My home server is a refurbished HP t630 thin client with 8 gb of ram and a 1tb SSD. I’m running various services, Nextcloud-AIO being one of them. I bought it for € 35 plus the SSD and a 4 gb ram extension. I definitely do recommend used hardware as it is usually cheaper, more powerful and more environmentally friendly than buying something new. Wouldn’t trust a used SSD though.
I have a T630 as well. It’s currently running 26 Docker containers without issue. I love it.
i5 9th gen. 8 Seagate Ironwolf in a RaidZ2. 64GB ECC Ram. Software: TrueNAS.
I’m currently using an i5 9500 and it runs good here too.
Note for OP though: If you don’t need/want transcoding it’d be way cheaper to get an equivalent AMD CPU just because motherboards are hilariously expensive for an obsolete platform.
I use a an Inteln Arc card for transcoding. Mainly because I also use Immich and transcode movies too. It’s great.
I most of my parts from Ebay second hand, including the CPU.
Oh nice, didnt know you could HW accel immich. I havent tried immich yet but im getting v tempted!
Going the dGPU is a good idea though, I gotta get in on that eventually.
They use the hardware acceleration not only for transcoding and encoding but also for the AI models afaik. It’s great!

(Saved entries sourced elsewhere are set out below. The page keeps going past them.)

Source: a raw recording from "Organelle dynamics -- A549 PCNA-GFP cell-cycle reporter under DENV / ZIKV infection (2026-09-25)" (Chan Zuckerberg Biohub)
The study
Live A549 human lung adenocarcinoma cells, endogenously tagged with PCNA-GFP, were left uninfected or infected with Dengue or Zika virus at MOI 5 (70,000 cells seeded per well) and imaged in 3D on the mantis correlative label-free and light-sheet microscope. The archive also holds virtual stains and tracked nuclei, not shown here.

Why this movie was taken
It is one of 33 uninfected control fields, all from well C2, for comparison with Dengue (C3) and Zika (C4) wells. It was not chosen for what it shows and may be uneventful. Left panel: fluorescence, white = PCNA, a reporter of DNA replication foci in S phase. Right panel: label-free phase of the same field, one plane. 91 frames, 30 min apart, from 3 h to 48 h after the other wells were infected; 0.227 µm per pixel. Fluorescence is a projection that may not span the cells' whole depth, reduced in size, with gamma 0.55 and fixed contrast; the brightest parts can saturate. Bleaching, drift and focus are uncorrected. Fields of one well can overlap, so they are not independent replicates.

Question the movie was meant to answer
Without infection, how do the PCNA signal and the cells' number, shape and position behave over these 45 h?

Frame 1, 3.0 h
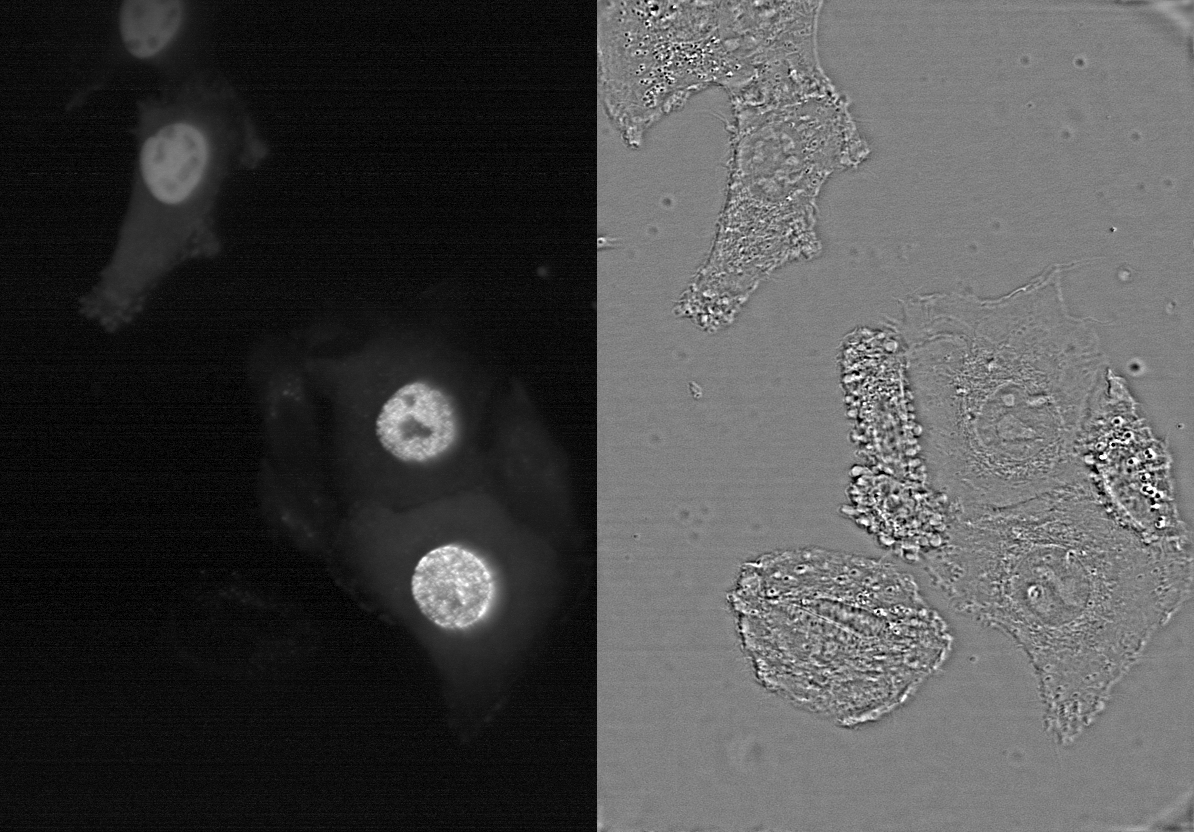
These are A549 lung carcinoma cells, adherent and migratory epithelial cells that normally keep cycling when sparsely plated. PCNA is the ring-shaped clamp that encircles DNA and holds polymerases at replication forks. In other work, tagged PCNA is diffuse in the nucleus in G1 and G2, gathers into many fine foci in early S, shifts toward the nuclear and nucleolar edges in mid S, and forms fewer, larger foci in late S. At mitosis it disperses through the rounded cell. Without virus, this field asks how replication, division, shape and movement proceed on their own.

The cells are out of step. Two neighbouring, thinly spread cells are replicating DNA: both nuclei are packed with PCNA foci. One has fine foci and dark nucleoli, suggesting early S; the other has extra signal along its rim and less distinct nucleoli, so it is probably nearer mid S. The two cells at the upper left hold smooth nuclear PCNA with dark nucleoli, which fits G1 or G2; one frame cannot separate these.

Three or so rough-textured cells around the S-phase pair, including a blebbed, elongated one and a vacuole-filled one, show almost no nuclear PCNA. They may be dying or dead, quiescent, or poorly expressing the tag; persistent immobility would favour death.

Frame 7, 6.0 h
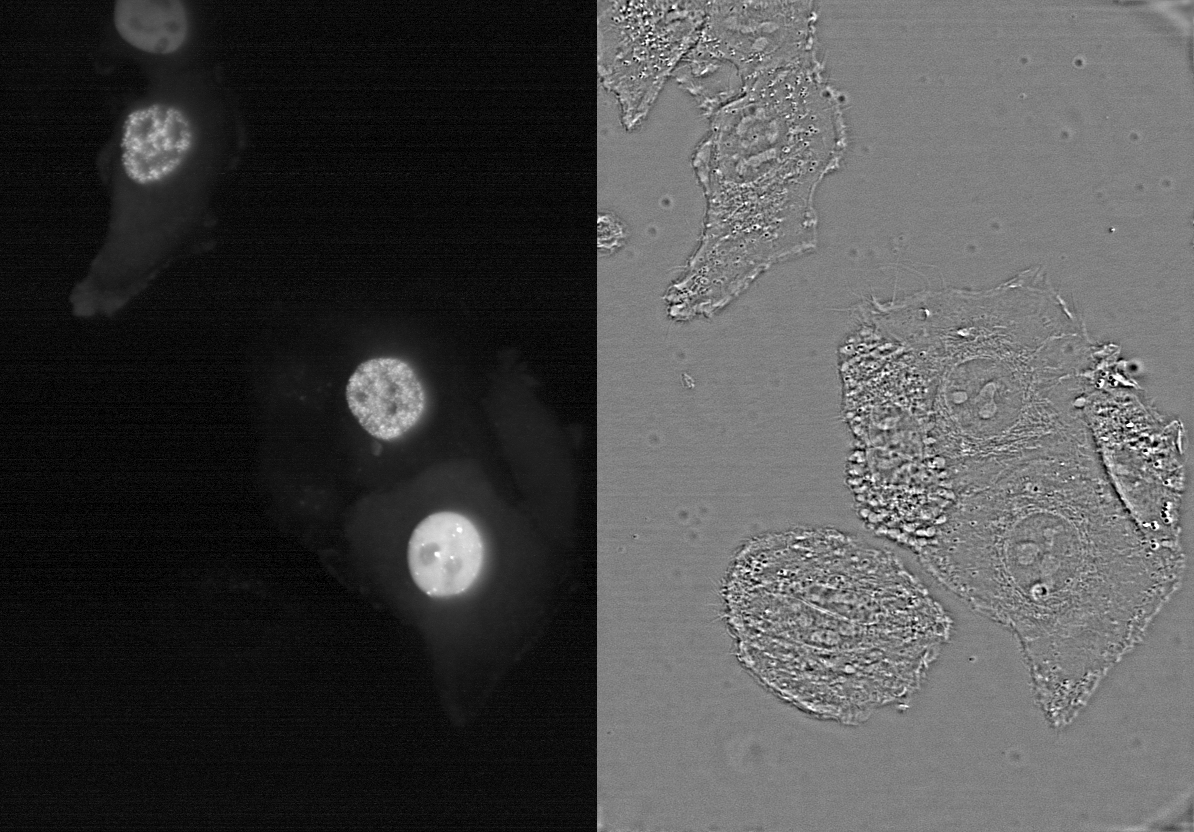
The replication programme moves forward in three cells, each on its own schedule. The lower cell of the central pair finishes most of its S phase: its PCNA gathers into fewer, larger foci from about 4 to 5.5 h, as expected for late-replicating heterochromatin. By 6.0 h the PCNA is almost smooth with only a few bright spots, so most clamps have probably been unloaded within 30 min as the cell nears or enters G2. Its neighbour keeps dense, fine foci throughout and is still earlier in S.

The upper-left cell holds diffuse PCNA until 4.5 h, then forms foci by 5.0 h that sharpen by 6.0 h. This fits S-phase entry and makes its earlier state G1; repair foci are less likely. The cell above it stays diffuse.

None of the well-tagged cells divides, but a PCNA-poor cell at the upper margin rounds up on a fan of retraction fibres at 4.0 h and is flat again at 4.5 h. This is probably mitosis, though most of the cell lies outside the field. The elongated, PCNA-poor cell has broadened, and the vacuole-filled one has changed shape, so death now looks less likely for both. Low tag expression or quiescence remains possible.

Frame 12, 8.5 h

Nextcloud sucks. Its better to have discreet docker services running for what you actually need vs nextcloud being a monolith of shitty plugins. As for hardware, go on eBay and buy a cheap optiplex tower. It’ll get you started.
I know it’s unpopular, but I’m starting to agree with you. I set up NextCloud, but I honestly don’t use much of any of it. The only part I really want is the file sync and handling, as well as LibreOffice in the cloud. I don’t care about the calendar, contacts sync, video chat, etc. I looked through the plugins, and the ones I tried kind of sucked. I also really don’t like PHP and the Docker image is all wrong, so it’s more of a pain than anything to deal with.

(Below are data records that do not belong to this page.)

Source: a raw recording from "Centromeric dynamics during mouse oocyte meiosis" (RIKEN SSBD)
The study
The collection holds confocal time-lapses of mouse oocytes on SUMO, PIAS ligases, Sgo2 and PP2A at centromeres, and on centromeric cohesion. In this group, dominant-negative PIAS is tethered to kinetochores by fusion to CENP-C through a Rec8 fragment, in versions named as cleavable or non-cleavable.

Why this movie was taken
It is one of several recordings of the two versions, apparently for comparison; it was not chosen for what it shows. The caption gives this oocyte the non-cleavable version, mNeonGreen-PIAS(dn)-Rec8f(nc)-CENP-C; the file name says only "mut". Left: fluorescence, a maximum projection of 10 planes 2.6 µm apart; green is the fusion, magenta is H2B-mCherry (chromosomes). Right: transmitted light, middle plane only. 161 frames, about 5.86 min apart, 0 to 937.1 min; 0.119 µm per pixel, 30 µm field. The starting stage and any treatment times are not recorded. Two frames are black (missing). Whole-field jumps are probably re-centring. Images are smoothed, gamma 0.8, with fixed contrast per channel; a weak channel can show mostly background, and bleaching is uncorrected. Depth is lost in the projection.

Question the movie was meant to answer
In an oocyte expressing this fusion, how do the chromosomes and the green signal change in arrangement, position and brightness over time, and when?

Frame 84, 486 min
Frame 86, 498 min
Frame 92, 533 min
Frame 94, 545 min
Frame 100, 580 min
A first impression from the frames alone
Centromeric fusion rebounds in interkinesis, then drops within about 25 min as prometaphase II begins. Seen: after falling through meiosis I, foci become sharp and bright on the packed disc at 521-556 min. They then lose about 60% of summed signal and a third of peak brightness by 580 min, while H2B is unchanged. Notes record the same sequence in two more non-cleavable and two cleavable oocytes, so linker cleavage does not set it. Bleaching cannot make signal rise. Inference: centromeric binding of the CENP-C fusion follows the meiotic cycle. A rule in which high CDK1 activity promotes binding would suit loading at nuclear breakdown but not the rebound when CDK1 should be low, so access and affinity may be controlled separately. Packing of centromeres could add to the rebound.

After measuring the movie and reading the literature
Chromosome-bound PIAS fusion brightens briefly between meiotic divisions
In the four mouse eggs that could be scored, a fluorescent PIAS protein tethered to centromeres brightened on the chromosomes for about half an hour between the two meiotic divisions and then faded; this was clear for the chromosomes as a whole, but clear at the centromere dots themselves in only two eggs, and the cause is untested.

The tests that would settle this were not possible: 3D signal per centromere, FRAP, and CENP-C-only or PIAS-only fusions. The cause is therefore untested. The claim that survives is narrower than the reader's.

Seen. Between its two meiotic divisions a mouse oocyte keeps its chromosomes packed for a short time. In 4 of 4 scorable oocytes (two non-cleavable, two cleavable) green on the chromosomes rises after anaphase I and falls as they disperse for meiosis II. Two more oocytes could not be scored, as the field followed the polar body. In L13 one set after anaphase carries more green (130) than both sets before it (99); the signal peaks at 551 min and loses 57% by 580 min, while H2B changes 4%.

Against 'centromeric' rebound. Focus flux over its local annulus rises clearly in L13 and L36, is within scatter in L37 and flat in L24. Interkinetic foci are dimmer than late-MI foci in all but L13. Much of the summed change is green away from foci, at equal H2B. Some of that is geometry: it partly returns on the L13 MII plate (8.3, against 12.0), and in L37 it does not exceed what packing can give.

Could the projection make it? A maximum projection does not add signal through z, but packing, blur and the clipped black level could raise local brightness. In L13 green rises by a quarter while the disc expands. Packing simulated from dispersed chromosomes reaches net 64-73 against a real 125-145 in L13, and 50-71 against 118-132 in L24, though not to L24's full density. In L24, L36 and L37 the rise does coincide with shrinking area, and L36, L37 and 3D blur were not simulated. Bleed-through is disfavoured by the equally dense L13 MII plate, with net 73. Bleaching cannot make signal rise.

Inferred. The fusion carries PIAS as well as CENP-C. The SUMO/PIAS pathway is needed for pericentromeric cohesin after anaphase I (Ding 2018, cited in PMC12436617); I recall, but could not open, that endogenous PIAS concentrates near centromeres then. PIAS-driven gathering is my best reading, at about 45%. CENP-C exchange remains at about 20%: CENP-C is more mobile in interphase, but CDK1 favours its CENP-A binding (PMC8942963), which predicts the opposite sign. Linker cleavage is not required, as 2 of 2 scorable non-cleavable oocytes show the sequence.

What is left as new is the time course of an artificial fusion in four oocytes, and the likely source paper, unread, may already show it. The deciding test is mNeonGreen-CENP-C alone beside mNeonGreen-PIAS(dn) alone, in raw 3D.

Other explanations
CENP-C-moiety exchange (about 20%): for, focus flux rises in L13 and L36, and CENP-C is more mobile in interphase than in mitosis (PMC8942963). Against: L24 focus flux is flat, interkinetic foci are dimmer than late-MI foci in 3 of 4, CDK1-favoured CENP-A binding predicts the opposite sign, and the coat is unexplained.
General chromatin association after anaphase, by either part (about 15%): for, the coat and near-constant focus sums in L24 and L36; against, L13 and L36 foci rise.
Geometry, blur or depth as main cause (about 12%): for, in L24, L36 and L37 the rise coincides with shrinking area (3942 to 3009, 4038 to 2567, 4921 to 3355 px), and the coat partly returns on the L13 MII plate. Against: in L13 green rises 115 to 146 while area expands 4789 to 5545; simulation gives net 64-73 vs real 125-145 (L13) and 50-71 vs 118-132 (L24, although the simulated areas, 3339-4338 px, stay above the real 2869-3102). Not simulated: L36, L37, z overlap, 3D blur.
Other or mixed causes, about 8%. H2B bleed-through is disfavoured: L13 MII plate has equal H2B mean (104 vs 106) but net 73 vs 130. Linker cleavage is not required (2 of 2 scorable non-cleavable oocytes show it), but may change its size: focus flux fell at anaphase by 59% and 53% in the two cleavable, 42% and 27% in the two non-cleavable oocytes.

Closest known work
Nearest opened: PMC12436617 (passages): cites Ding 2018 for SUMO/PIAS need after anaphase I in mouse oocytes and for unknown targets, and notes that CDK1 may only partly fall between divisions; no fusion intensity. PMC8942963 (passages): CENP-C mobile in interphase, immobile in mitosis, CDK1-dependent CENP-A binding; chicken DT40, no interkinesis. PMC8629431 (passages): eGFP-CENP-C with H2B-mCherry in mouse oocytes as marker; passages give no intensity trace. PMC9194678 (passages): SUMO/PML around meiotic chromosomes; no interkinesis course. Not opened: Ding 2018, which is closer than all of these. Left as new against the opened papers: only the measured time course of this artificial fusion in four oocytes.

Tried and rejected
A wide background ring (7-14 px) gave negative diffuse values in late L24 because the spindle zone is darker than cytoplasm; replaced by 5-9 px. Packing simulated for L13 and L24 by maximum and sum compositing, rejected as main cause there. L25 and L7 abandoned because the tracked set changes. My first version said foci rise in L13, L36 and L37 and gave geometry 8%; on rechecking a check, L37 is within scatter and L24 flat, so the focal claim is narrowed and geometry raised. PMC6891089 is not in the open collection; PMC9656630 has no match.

So I’m trying out Seafile. I didn’t realize it supports Collabora CODE, so I’m going to check that out. My main hangup is the directory structure, so I’ll figure out the FUSE FS thing and see if that’ll work well enough for me.
I literally just want to be able to send stuff from our machines, view/edit them online quickly, and send the important stuff to an offline backup.

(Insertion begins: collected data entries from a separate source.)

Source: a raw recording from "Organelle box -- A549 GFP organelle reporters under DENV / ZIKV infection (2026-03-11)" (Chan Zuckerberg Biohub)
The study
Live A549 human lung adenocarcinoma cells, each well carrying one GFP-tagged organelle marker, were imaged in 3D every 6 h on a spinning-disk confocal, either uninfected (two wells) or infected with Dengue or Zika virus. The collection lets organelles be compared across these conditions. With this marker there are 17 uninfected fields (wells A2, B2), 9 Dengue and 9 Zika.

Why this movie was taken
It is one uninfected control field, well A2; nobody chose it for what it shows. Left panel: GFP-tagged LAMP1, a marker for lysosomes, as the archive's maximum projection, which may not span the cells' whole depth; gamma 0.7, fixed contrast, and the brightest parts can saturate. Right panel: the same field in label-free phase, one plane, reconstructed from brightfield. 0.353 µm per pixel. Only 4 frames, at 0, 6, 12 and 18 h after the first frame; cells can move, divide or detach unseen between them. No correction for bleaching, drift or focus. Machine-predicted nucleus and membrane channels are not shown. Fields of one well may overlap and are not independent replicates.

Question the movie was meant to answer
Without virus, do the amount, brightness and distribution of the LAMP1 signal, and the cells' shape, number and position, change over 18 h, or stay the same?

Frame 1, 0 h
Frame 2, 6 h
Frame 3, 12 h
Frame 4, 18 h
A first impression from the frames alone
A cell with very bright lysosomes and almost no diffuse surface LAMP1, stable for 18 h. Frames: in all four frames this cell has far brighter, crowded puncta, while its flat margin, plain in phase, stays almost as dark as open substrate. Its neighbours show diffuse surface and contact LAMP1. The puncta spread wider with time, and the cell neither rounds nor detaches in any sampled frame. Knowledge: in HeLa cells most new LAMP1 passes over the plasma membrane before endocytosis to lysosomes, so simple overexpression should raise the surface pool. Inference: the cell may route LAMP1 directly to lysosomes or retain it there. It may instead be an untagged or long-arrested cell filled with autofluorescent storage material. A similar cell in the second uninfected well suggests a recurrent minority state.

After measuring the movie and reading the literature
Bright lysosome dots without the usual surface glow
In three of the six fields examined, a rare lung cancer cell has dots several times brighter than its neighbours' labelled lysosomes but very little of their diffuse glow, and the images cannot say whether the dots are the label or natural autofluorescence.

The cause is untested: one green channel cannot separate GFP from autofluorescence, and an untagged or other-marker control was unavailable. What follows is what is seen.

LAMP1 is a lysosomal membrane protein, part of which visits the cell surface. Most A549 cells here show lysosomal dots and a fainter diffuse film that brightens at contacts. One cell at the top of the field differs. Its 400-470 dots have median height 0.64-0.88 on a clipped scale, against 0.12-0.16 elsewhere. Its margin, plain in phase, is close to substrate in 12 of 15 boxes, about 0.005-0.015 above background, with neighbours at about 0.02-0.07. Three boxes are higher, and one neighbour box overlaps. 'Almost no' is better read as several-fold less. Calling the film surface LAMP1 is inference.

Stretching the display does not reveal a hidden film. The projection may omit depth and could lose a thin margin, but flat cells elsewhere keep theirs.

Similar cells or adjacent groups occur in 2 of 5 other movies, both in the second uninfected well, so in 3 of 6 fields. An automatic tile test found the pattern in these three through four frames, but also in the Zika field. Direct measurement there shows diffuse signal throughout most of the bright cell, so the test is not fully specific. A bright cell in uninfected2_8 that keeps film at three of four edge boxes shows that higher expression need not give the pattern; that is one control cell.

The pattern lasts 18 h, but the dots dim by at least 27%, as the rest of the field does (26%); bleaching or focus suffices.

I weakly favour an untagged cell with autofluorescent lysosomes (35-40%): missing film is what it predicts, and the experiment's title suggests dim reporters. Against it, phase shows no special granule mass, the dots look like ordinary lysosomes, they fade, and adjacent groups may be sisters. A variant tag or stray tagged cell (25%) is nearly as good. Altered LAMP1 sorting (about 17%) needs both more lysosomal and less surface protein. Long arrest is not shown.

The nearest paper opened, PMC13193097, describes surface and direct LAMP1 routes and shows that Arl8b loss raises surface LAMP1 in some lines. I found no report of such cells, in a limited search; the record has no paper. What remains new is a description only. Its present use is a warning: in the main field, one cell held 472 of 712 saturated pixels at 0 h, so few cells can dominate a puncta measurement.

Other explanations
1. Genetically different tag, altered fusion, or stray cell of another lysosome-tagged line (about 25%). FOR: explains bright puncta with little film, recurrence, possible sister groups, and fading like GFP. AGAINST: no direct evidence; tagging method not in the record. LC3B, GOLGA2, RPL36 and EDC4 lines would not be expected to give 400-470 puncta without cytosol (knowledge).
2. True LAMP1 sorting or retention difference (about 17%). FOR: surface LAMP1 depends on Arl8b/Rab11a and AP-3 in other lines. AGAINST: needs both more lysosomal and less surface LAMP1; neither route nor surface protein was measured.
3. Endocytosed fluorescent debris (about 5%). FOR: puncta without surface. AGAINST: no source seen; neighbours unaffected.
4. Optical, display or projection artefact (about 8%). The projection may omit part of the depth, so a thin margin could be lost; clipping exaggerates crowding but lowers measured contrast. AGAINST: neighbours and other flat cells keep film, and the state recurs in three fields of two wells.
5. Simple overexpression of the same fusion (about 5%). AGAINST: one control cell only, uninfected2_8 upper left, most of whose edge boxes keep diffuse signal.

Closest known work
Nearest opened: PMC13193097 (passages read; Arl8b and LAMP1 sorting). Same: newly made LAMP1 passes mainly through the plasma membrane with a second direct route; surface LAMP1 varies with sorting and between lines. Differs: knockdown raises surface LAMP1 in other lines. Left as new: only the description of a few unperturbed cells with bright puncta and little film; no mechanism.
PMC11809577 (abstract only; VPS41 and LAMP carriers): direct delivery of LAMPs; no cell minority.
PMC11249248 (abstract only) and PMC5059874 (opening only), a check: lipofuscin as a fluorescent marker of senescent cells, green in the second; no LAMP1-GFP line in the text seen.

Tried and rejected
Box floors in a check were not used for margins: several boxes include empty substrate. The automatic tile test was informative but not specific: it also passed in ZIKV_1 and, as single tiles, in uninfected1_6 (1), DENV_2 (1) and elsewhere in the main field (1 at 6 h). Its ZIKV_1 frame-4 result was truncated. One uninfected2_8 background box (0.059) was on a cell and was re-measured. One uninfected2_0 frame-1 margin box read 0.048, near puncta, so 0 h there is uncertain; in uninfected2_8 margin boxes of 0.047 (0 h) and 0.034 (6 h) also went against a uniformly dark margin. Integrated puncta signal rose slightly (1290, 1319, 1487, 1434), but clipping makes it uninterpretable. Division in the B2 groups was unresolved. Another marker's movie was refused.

Who knows, maybe I’ll like it, and maybe I’ll come back to NextCloud. Either way, I highly recommend people try out alternatives, because there really are a lot of cool projects out there.
People are down voting me because they’ve pledged their soul to the monolith of shitty plugins.
Even if you want all the pieces there’s way better versions of them than what you get in nextcloud. Also depending on how many devices you need libreoffice on, might be easier just to run a syncthings instance and sync the files that way. Its what I’m doing for obsidian and its awesome.
Alternatively theres also this but I can’t vouch for it as I haven’t set it up yet
My main use case here is using it on my phone. I used to use Google Sheets a lot on my phone, and I want to replicate that without Google. LibreOffice Online works through NextCloud, but I really don’t need the extra features, so I’m going to get it set up through Seafile.
I also may want to share a sheet or something with someone else so we can both edit it, but that’s not a hard requirement.
Lemme know how seafile works for you. I’m going to be replacing google cloud myself soon
I switched from nextcloud to seafile. Their app has paid file search for android app. Also full text search is paid. The docker also seems to crash a lot.
I’ve been testing owncloud ocis and it works really well. Just trying to figure out a few things for single sign on, but the app otherwise works really well.
Nextcloud was too high fallutin for me. I share a zfs pool with proxmox’s file server appliance.
Which file server appliance is that?
Not OP but if I had to guess, probably Turnkey File Server.